I had the chance to give the keynote address this week at the InfoGov World conference in San Diego.
Between panels and keynotes, I’ve come up with these seven hot topics that are burning the world of data privacy.
Take notes please!
- SchremsII and cross-border transfers: risk-based, why are you? With the other cases Google Analytics, Google Fonts, Amazon AWS, Google Workspace, SchremsII and DPA guidelines accumulate. The discussion based on risk or not continues. The decision of the German Public Procurement Court (hard core without any risk) has been overturned. In many cases, there is nothing to do but cry and pray. But that could change on Monday, when (drum roll please) the Executive Order on the Transatlantic Data Privacy Framework is expected to be released.
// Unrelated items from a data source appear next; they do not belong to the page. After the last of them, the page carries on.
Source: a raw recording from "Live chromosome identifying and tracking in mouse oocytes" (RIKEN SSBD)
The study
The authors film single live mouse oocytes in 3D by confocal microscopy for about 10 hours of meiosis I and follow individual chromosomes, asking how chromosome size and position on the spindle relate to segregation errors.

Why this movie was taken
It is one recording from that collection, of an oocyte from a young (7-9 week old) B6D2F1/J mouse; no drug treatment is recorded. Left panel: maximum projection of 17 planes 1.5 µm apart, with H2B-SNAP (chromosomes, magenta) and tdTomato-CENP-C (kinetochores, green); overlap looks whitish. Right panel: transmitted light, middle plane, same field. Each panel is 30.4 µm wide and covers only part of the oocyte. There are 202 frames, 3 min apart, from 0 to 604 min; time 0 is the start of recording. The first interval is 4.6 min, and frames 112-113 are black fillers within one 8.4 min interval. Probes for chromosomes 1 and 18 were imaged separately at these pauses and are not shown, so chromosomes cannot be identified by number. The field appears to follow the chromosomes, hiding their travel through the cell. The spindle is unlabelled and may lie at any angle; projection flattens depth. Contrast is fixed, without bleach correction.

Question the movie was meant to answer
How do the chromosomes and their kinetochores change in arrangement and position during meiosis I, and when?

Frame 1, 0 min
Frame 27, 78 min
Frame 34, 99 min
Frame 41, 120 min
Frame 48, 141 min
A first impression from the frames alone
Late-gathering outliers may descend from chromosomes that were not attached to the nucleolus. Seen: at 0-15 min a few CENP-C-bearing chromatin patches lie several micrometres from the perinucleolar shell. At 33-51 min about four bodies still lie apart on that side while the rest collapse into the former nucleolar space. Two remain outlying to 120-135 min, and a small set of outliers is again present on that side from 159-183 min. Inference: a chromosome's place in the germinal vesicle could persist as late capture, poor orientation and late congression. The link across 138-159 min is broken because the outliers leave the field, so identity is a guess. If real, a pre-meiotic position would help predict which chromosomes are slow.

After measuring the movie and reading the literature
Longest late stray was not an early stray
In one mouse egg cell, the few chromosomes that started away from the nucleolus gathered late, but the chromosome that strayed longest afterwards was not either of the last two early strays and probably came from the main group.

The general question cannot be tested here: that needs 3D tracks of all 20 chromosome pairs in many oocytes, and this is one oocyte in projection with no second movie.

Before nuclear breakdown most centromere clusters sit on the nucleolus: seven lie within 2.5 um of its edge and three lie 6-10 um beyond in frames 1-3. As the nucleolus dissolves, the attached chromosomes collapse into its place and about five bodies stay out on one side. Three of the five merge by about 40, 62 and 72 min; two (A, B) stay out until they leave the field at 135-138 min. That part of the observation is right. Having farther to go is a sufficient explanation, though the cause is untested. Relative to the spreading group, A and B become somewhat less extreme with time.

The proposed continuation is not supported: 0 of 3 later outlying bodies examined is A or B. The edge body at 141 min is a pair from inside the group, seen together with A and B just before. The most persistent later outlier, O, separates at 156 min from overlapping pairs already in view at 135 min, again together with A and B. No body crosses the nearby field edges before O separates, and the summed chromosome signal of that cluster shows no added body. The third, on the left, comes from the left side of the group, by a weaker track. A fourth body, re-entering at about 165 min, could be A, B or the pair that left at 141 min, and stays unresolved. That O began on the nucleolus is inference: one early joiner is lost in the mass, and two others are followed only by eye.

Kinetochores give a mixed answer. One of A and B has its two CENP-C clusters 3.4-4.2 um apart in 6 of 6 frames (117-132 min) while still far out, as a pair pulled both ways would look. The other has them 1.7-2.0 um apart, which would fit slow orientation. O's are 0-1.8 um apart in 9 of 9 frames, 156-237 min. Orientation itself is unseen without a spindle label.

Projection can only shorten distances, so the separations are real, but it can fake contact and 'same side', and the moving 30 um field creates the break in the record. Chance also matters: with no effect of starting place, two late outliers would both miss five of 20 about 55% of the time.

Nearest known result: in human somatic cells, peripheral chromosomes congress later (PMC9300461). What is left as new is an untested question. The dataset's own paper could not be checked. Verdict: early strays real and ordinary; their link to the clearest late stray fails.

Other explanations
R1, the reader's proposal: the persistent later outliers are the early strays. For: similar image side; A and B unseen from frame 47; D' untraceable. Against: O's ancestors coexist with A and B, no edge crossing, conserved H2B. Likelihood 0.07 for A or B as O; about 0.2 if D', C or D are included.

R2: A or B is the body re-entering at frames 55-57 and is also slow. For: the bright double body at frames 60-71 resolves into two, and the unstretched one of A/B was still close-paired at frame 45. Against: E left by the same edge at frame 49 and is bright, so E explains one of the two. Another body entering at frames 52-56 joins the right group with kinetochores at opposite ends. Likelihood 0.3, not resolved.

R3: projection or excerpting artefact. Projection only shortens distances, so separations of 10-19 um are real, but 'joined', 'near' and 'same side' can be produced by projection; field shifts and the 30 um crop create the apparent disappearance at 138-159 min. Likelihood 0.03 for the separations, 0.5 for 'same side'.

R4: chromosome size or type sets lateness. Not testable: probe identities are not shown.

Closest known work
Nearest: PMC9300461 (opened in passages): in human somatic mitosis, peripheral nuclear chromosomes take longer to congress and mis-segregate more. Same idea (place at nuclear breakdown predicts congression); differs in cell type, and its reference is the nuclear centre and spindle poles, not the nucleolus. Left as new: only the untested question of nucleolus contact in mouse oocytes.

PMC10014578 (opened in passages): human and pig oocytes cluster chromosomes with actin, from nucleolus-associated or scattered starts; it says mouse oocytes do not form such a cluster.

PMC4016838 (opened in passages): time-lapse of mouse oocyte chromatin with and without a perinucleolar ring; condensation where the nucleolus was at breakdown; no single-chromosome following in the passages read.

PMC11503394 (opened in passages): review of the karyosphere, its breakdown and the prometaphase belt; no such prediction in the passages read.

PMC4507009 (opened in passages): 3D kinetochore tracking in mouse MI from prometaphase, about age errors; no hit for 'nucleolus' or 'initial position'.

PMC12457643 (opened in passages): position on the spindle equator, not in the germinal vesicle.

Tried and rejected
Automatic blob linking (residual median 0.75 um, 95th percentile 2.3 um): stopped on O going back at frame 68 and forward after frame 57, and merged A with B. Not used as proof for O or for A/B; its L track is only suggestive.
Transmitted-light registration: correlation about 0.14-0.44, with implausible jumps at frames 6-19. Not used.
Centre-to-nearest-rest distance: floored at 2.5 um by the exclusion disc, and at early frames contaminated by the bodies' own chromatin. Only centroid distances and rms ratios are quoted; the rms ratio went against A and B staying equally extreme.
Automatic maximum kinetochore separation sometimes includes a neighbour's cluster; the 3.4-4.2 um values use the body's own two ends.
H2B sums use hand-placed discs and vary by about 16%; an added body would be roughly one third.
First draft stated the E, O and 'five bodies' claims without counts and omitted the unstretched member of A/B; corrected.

- Back to basics: It’s not just about #NSAatemycookies. You have to go back to basics, as Allan Frank of Datatilsynet says. About 90% of data controllers do not control their data processing, service providers or purpose limitation.
- Save the ADPPA? US privacy and data protection law, the closest thing in the US to a federal privacy law, has stalled following objections, mostly from California , regarding pre-emption provisions. However, Cameron Kerry reports that Sen Maria Cantwell, a key element, wants to get something signed…so something should eventually be signed.
- Cookies are a thing, both in the EU and in the US: We already know about noyb.eu and the Commission Nationale de l’Informatique et des Libertés is sweeping. But there’s also the California Attorney General’s second year of enforcement and Sephora’s $1.2 million fine, which specifically addressed cookies and global privacy controls.
- Beep beep BIPA: Biometric pursuits are exploding, but it’s not your grandmother’s employee biometric time entry BIPA pursuits. These involve virtual clothing or eyewear or makeup try-ons, smart toothbrushes, voice recognition while driving, facial recognition in retail, and emotion analysis in videos. Make sure you have the right notices, consent, and retention/destruction policies.
- Pixelate your battles: Lawsuits surrounding the sharing of personal information via trackers are also exploding. This is both under a cause of action for wiretapping (applied to session replay) and under the Video Privacy Act for sharing information regarding the viewing of video clips.
- Don’t be so sensitive (information): Sensitive information is a point of attention on enforcement by both the Federal Trade Commission (blog posts, statements, rule-making notices, and Kochava lawsuits) and under the CPRA (Sephora claim, CPRA regs). This is both health information (especially in the wake of Dobbs), but also precise geolocation. Pay attention to your risk analysis and data minimization about it.